(Collection entries)
╭──

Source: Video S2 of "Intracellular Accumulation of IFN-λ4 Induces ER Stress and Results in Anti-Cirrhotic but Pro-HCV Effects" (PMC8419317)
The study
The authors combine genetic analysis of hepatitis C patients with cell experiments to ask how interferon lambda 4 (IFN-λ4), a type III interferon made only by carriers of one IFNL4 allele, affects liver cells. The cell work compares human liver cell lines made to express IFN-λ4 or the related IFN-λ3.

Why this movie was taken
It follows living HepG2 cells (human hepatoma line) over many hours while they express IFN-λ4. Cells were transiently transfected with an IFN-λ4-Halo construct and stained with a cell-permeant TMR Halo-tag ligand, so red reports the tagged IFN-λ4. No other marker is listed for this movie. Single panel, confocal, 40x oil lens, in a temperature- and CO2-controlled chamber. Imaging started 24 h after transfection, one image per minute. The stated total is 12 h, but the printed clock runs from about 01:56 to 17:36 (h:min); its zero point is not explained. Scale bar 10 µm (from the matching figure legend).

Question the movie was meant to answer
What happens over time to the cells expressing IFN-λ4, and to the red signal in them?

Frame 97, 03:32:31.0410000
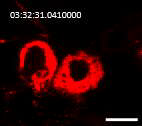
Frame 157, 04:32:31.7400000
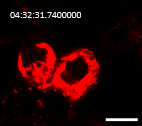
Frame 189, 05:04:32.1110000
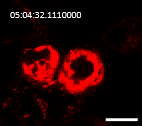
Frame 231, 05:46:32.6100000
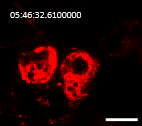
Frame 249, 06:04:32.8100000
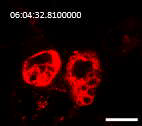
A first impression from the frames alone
IFN-λ4 layout inverts: a labelled rim around a dark hollow becomes a solid labelled body beside dark space. Seen: IFN-λ4 starts as a rim around a dark compartment. A net-like island appears in that compartment by 03:32 and grows until it is almost filled by 08:46. By 11:24 the label is a dense body of about 8-10 µm, with dim space and rim patches around it, and it ends compact without a visible central nucleus. Narrowing and refilling at 13:08-13:58 show that the compaction was not monotonic, but the hollow ring never returns over about 9 h. Inference: ER carrying retained protein may collapse into a juxtanuclear, inclusion-like mass that pushes the nucleus aside. Labelled protein entering the nucleus, or a plane that misses the nucleus, would look similar. Other work reports that IFN-λ4 is poorly secreted and retained, but that alone does not predict this compaction.

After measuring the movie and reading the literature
Interferon shell becomes solid clump in one cell
In one of two brightly labelled liver cancer cells, tagged interferon lambda 4 changes over about ten hours from a shell around a dark hollow to a solid lump, but the movie cannot show whether the protein condensed, the cell turned, or the cell was dying.

The cause cannot be settled here: there is no z-stack, DNA dye, ER or death marker, and no Halo-only movie. What is seen comes from 1 of 2 bright cells in one movie. The left cell begins as a bright shell around a dark hollow about 7 µm wide and ends as a compact bright body about 8-9 µm across. The largest labelled disc grows from 5.3 to 8.8 µm and the largest gap shrinks from 7.2 to 1.3 µm, in the same direction at four thresholds; the neighbour, measured the same way, keeps its gap.

The first reading needs correction. The net-like island appears in the lower cell beside a smooth dark oval, presumably the nucleus, which is later narrowed to a crescent. It arises as the touching right cell's footprint grows from 660 to 1102 px, while a dim neighbour is unchanged, so a sudden focus jump is unlikely but contact is plausible. A rim around dim space returns at about frames 511-660, and the mass thins and refills at 671-723.

Several results count against true condensation or against a firm account of any kind. Summed displayed red is nearly flat and clipping rises from 0.16 to 0.44 of the hull, so density is unknown. Left and right changes are coupled above chance, which allows a shared mechanical or optical cause. My own first idea of clear cell shrinkage failed: the bright-label hull falls by a third, but the low-threshold outline falls by 20%, 13% or 0% depending on threshold. Rigid rotation was not shown either.

I favour, at about 50%, reorganisation and reorientation of one overloaded rounded cell in a fixed plane. A true inclusion of retained IFN-λ4 is about 20%, and its 3.6 h persistence is its best support. Death-related condensation and slow drift are each near 12-13%; nuclear entry is unlikely.

Video 1, one dimmer-looking cell, does not repeat the event and is not a fair control. The paper uses this movie for the right cell's blebbing and rupture; the left cell is visible in Fig. 2D but not described in the text passages and legends read. By eye, the 8:34 panel matches about 06:54 of the movie. Fig. 1 has no imaging.

The nearest paper, PMC8360984, already shows IFN-λ4 retained in the ER, and inclusion formation by other misfolded secretory proteins is known. What remains new is one cell's time course with an untested cause. Z-stacks with DNA and ER markers across many cells, beside Halo-only and IFN-λ3-Halo controls, would decide.

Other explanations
1) Condensation of retained IFN-λ4 into one large ER-derived or juxtanuclear body that displaces the nucleus (about 20%). FOR: 3.6 h persistence, dense core, dim lobe beside it, IFN-λ4 retained in ER. AGAINST: clipped display, no rise in summed red, one cell, rim returns at 511-660. Untested: no ER or aggregate marker.
2) Death-related condensation alone (about 13%). FOR: neighbour ruptures at 06:38-06:40. AGAINST: no blister or rupture seen in the left cell, shape keeps changing, low-threshold outline shrinks only 0-20%. Untested: no death marker.
3) Focus or plane drift alone (about 12%). FOR: left-right coupling above null; the neighbour patch changes later, though cell movement contaminates that patch. AGAINST: the dim neighbour keeps correlation 0.90-0.92 with its earlier image through frame 95 when the island is already present, and left change is not linked to the neighbour overall (rho -0.08, null -0.31 to 0.37). A sudden jump is unlikely at island onset; slow drift is not excluded.
4) Nuclear entry of label (about 5%). AGAINST: the hollow narrows and moves and does not brighten in place. Untested: no DNA dye.
Codec flicker: two-frame changes track the empty background (rho 0.52), so short fluctuations are unsafe, but this cannot explain an hours-long trend.

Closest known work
Nearest: PMC8360984 (opened): IFN-λ4 retained in the ER of Huh7 and causing ER stress, stills. Same retention; the passages read give no shell-to-mass time course. Left as new: only that course, in one cell, cause untested.
PMC8419317 (source, opened): IFN-λ4-Halo in lysosomes, lysosomal enlargement, apoptosis; the layout change is not described.
PMC4649990 (opened): mutant Ig-μ condenses in dilated early secretory cisternae in lymphoid and HeLa cells; same general kind if this is an inclusion, with biochemistry that is lacking here.
PMC10916869 (opened): α1-antitrypsin Z accumulates in ER-derived inclusion bodies and moves live to lysosomes; different protein.
PMC8430881 (opened): ER domains up to 10 µm around plant nuclei that compact and change shape; membrane protein in plants.
PMC7961969 (opened): Halo-tagged IFNL3/4 in liver lines; passages read do not describe this layout.

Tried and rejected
- Cell shrinkage as a firm result: withdrawn. The bright-label hull falls by a third, the low-threshold outline by 0-20%.
- Rigid rotation of the late mass: not shown; orientation and shape change together.
- Splices or repeats: no zero-difference frames.
- Sudden focus jump at island onset: not supported by the neighbour patch.
- Two-frame left-right coupling (rho 0.58): not used, since raw left-right change correlates -0.05 while left tracks empty background at 0.52. Coupling at longer lags and in a check stays above null and is counted against a purely left-cell cause.
- Net signal increase: not found; clipping makes this weak.
- Late dim lobe as displaced nucleus: cannot be identified.
- Eight literature searches found no IFN-λ4 report of this layout; papers outside the open collection were not searched.

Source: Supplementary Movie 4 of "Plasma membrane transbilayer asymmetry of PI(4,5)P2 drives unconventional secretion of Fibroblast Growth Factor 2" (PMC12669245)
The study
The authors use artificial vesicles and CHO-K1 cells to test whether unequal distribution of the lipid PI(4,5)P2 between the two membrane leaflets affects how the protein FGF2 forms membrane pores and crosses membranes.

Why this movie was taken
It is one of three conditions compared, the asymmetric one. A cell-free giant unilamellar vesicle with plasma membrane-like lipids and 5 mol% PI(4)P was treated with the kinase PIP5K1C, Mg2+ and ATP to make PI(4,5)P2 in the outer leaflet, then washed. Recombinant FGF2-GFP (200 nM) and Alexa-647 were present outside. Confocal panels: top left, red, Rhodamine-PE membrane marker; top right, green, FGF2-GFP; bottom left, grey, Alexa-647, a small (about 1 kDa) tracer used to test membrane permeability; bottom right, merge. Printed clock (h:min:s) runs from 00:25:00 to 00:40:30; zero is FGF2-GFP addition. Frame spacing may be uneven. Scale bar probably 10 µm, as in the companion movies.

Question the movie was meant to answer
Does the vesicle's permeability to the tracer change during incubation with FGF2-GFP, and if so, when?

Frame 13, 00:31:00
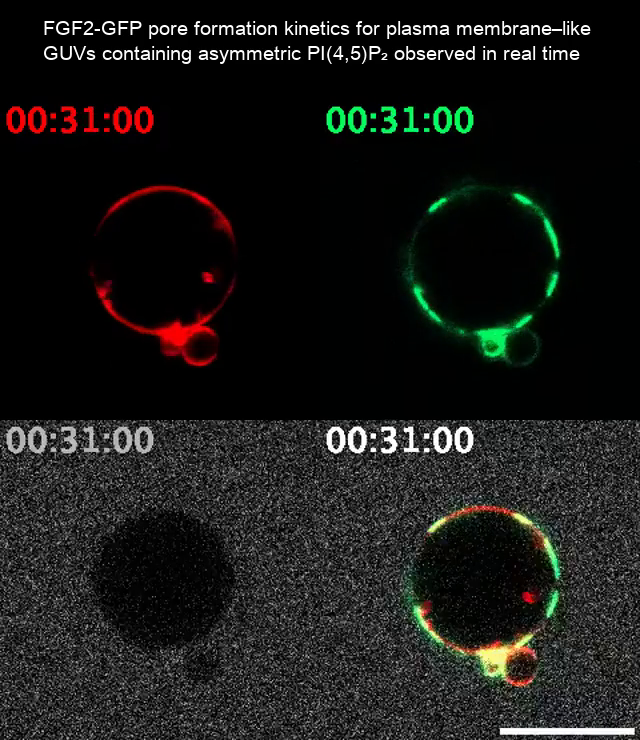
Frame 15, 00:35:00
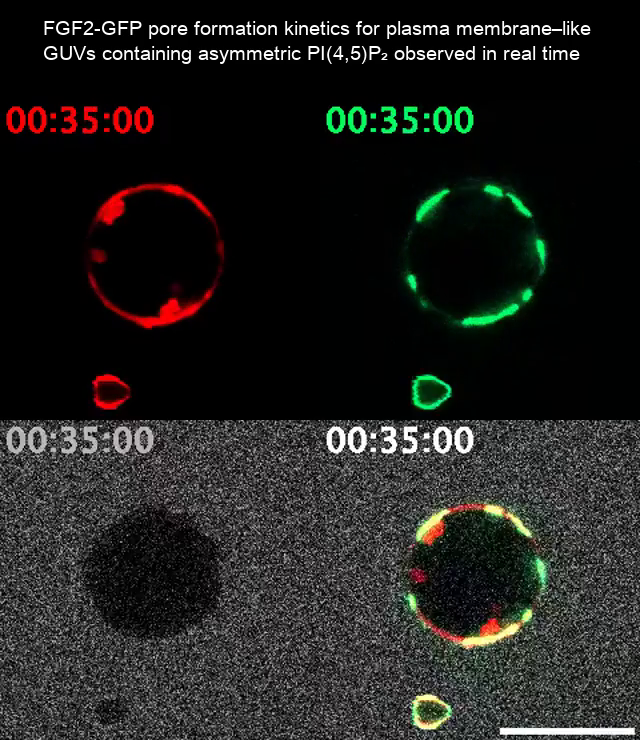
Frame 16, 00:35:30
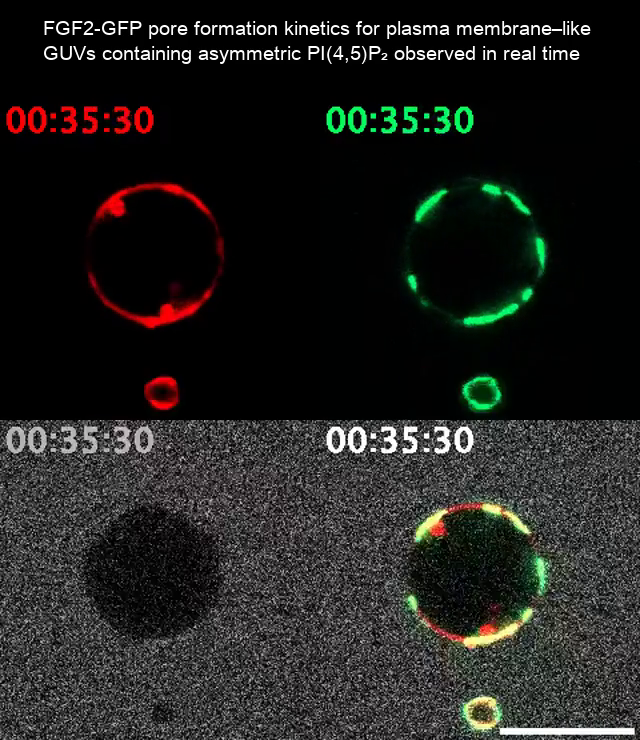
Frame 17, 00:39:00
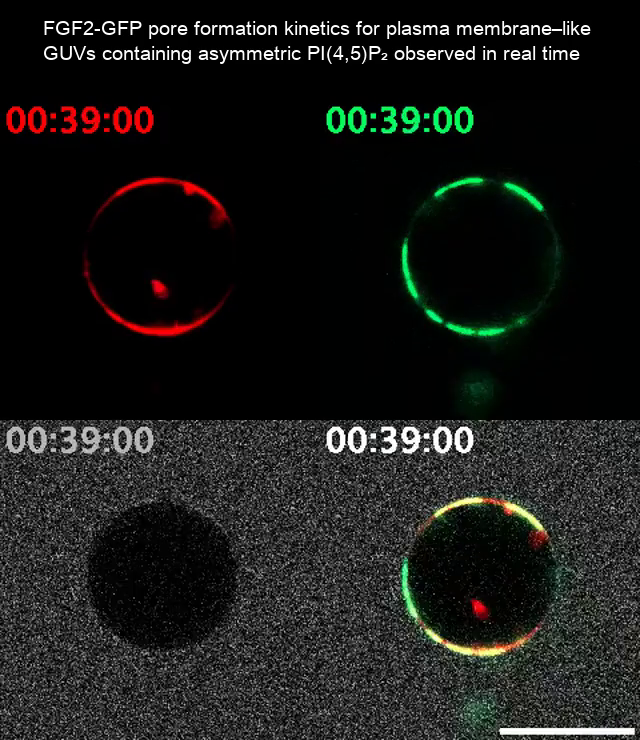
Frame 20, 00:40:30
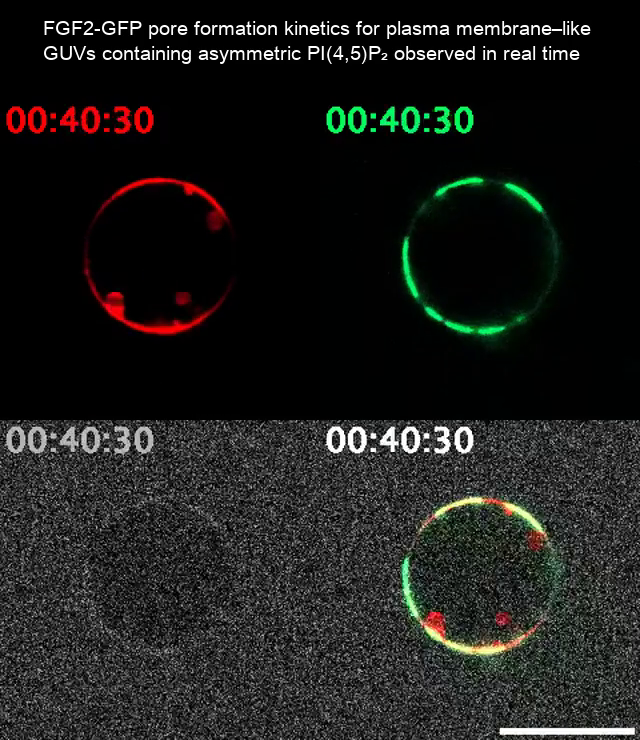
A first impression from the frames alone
All-or-none permeabilization after more than 40 minutes of FGF2 binding. Seen: the lumen stays dark in comparable sections from 25:00 to 40:00 (14% of bath at 40:00), then reaches about 79% within 30 s, while vesicle size, bath and FGF2-GFP pattern hold steady. Established: oligomeric FGF2 is proposed to open lipid-lined pores. Inference: by rough estimate this speed needs dozens of 2 nm pores opening nearly together, or one hole near 0.1 µm wide. It does not fit slow, independent addition of small stable pores. The candidates are cooperative opening, one pore that widens, or rupture that reseals. The long lag means binding and visible clustering do not set the moment of opening.

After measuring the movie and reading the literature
Sudden vesicle leak after long FGF2 incubation
A lipid vesicle coated with the protein FGF2 kept out a small dye for about 40 minutes and then filled most of the way within 30 seconds; this is the event the source paper was timing, and one of the three FGF2-treated vesicles filled slowly, so sudden filling is not a general rule.

What could not be tested comes first. The movie ends at the first filled frame, so nobody can see from it whether filling completes or the membrane reseals. No movie follows an FGF2-free vesicle for 40 minutes. 'All-or-none' is therefore not shown, and the cause of the opening in this vesicle is not tested.

What is seen is solid. The lumen holds at 12-15% of the bath dye in every near-equatorial frame up to 40:00 and is at 79% at 40:30, while bath brightness, radius and FGF2 pattern stay the same. One measurement goes slightly against a flat lag: after correcting for section size, the 40:00 frame is about 3 SD high, so a faint leak may have started just before it.

This is the event the study was built to time. Figure 4B prints this frame as the moment of pore formation and Figure 4C plots eight times per condition. The authors' reply to reviewers plots two symmetric vesicles that stay dark for about 70 minutes and then reach the bath level within one to two minutes. That larger FGF2 aggregates sit on intact vesicles is also known.

The reader's physical estimate is roughly sound. The mean rate, at least 0.047 per second, corresponds to one hole near 110 nm, or about 220 pores of 2 nm diameter. This rests on assumed dye diffusion and membrane thickness. It makes one or a few small pores unlikely in this vesicle, but cannot separate many pores, one enlarged pore or a brief tear.

The counts narrow the claim. Three of three FGF2 vesicles fill late; two of three fill fast. The kinase-treated symmetric vesicle is within about 2-fold of the main one. The untreated symmetric vesicle takes 15-20 minutes: 8% at 1:40, 22% at 1:45, 54% at 1:50, 79% at 2:00, a leak equal to one pore near 10 nm. An abrupt onset fits it better than a growing leak, but four points do not decide. Two of two FGF2-free movies stay sealed, for 15 minutes only.

Best account: a late, FGF2-dependent opening whose leak rate differs widely between vesicles. A tear remains possible, and so does spontaneous leakage, since 12-14% of protein-free vesicles leak in related work. Light damage is unlikely but not excluded: both fast vesicles were being imaged every 30 seconds. The only unreported remainder I found is a 22-29-fold spread in filling rate across three vesicles, one per condition. Interest is low.

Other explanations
1. Brief tear under tension that reseals, in an FGF2-weakened membrane. About 30%, overlapping the best explanation. For: one hole near 0.1 µm is enough; radius and patches unchanged. Against: no tear seen; only one leaky-to-intact GUV was found in PMC10267887. Untestable here.

2. Spontaneous or wash-damage leak in this one vesicle. About 15%. For: protein-free GUVs leak at 12-14% in PMC10267887; the background subtracted in this paper is not given in the parts read. Against: late onset; PI(4)P controls at zero after subtraction. No FGF2-free movie lasts 40 min.

3. Light damage. About 5-10%. For: both fast events were imaged every 30 s, while the slow one was imaged every 5-10 min at the time. Against: Movie 3 was dark through 141 frames; fixed-time counts in Fig. 5 show the same leakage.

4. Focus, bath or display artefact. Under 1%.

5. Asymmetry makes filling itself faster. Cannot tell from one vesicle per condition; symmetric Movie 5 is within about 2-fold.

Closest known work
Nearest: PMC12669245 (source, opened), same vesicle and event, plus peer-review traces with the same step in two other GUVs. Left as new: only the comparison of filling rates, three vesicles.

PMC10267887 (opened in passages): FGF2 on GUVs scored leaky or intact; intact ones carry the larger aggregates, so visible clustering is already known not to predict leakage; leaky ones almost always stay leaky. No sub-minute filling curve in the passages read.

PMC5601999 (opened in passages): same dye assay at 180 min; example ratios 0.96-0.97 filled, 0.05 unfilled. Endpoint only in the passages read.

PMC10945597 (opened in passages): cysteine mutants in the same endpoint assay.

PMC12415194 (opened in passages): piscidin 1; graded and all-or-none leakage as one continuum, with membrane asymmetry lowering pore energy. Same idea, different agent.

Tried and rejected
Rejected: focus, bath or gain change, saturation, swapped vesicle; leak in frames 15-16 (smaller section); slow leak over frames 1-14 (follows section size); abruptness specific to asymmetry (Movie 5 and two peer-review GUVs are symmetric).
Not settled: small excess in frame 19; growing leak in Movie 3; FGF2-GFP entry with the dye (lumen 1.20 to 1.19, but bath green is equally dim at 1.1, so equilibration would be invisible).
Searches for single-GUV peptide kinetics gave only PMC12415194 as a close match; classic studies were not retrieved, so are not cited.

╰──

## Work item
Work out how many lines in the data above hold the word "runs". Reply with nothing but the count.

## Result
2